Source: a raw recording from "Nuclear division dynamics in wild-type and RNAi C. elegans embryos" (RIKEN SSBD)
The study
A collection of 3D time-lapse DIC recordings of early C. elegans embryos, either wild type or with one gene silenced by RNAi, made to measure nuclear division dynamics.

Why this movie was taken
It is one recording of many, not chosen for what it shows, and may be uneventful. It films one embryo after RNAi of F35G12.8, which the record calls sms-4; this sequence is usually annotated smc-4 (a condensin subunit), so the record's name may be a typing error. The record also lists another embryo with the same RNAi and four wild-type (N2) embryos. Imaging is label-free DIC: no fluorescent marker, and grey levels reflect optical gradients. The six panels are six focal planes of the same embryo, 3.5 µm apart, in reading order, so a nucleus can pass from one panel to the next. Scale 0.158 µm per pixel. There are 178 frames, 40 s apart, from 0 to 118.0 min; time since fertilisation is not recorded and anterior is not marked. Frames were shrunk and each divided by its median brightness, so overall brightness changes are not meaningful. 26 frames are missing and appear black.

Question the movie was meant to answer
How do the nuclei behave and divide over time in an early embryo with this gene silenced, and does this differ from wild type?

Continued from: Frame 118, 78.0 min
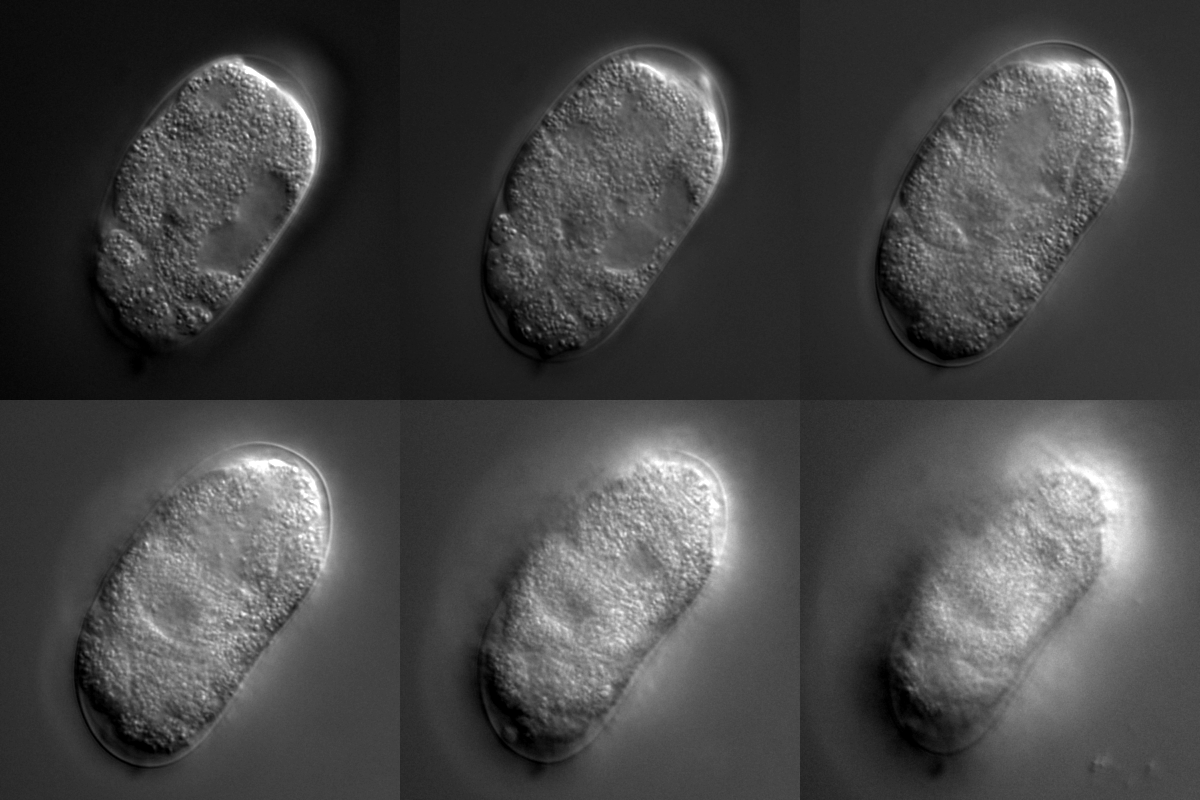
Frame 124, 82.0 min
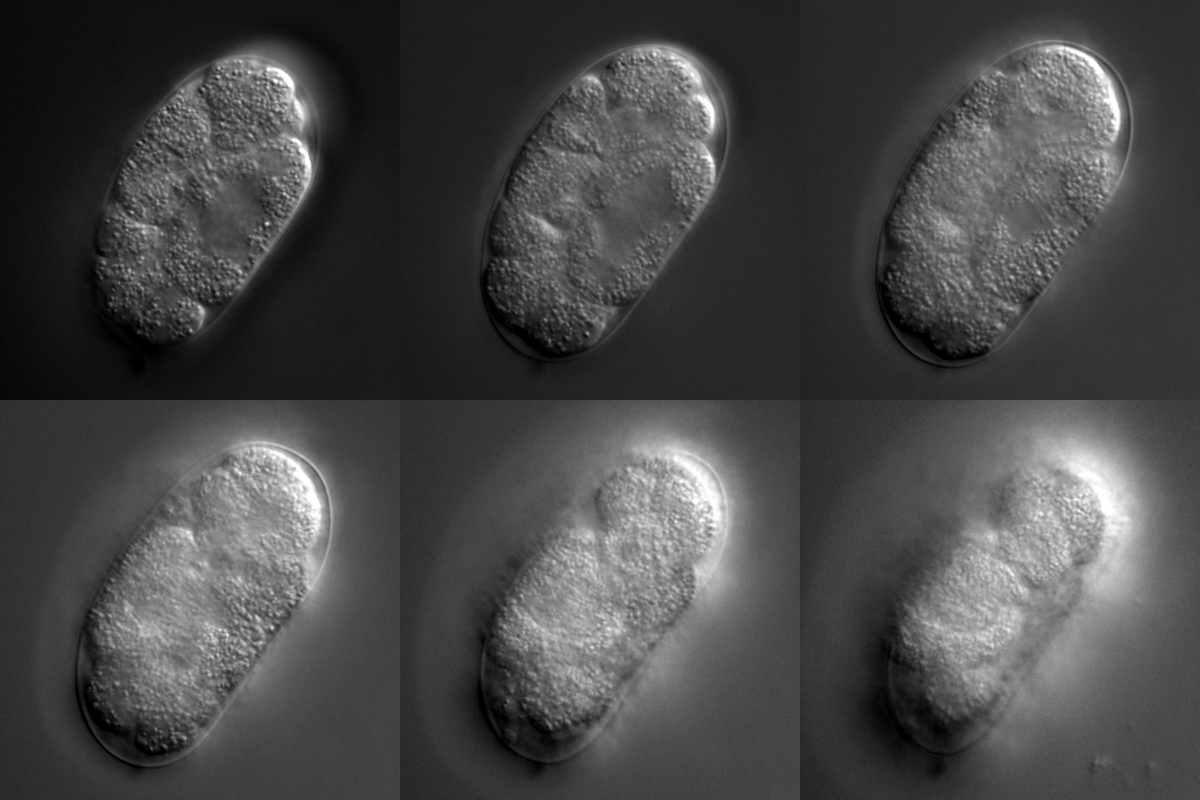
The posterior cell has gone into vigorous cytokinesis, and the middle cell with the joined nuclei is entering mitosis. Blebs form at the posterior surface by 78.7 min. A cleft then cuts inward, reaching deep into the mid-planes by 80.0 min, with smooth, granule-poor lobes in its mouth, probably blebs raised by actomyosin pressure. By 81.3 min a rounded cell is outlined at the posterior end in the deeper planes, while clefts divide the upper posterior region into several profiles. More than two lobes would fit a multipolar spindle in a polyploid cell, although blebbing or clefts between existing cells could contribute.

The middle cell's bean-shaped nuclear body keeps a faint notch where the two nuclei meet, then loses its crisp edge between 80.7 and 82.0 min, leaving a diffuse, granule-poor zone, consistent with envelope breakdown. Both chromosome sets would then share one spindle apparatus. As it does so, an arched boundary appears around this cell, so it is still, or again, separate from the posterior one.

Anteriorly, a curved boundary sharpens in the deepest planes and clefts reopen higher up by 82.0 min, so some anterior partitions probably survived. Contractility remains strong; whether the new furrows hold is the next test.

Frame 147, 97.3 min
● ● ● ● ● ● ●
_About this exercise_: Each line of the entries where the string "gene" occurs should be shown.

_The completed task_:
A collection of 3D time-lapse DIC recordings of early C. elegans embryos, either wild type or with one gene silenced by RNAi, made to measure nuclear division dynamics.
How do the nuclei behave and divide over time in an early embryo with this gene silenced, and does this differ from wild type?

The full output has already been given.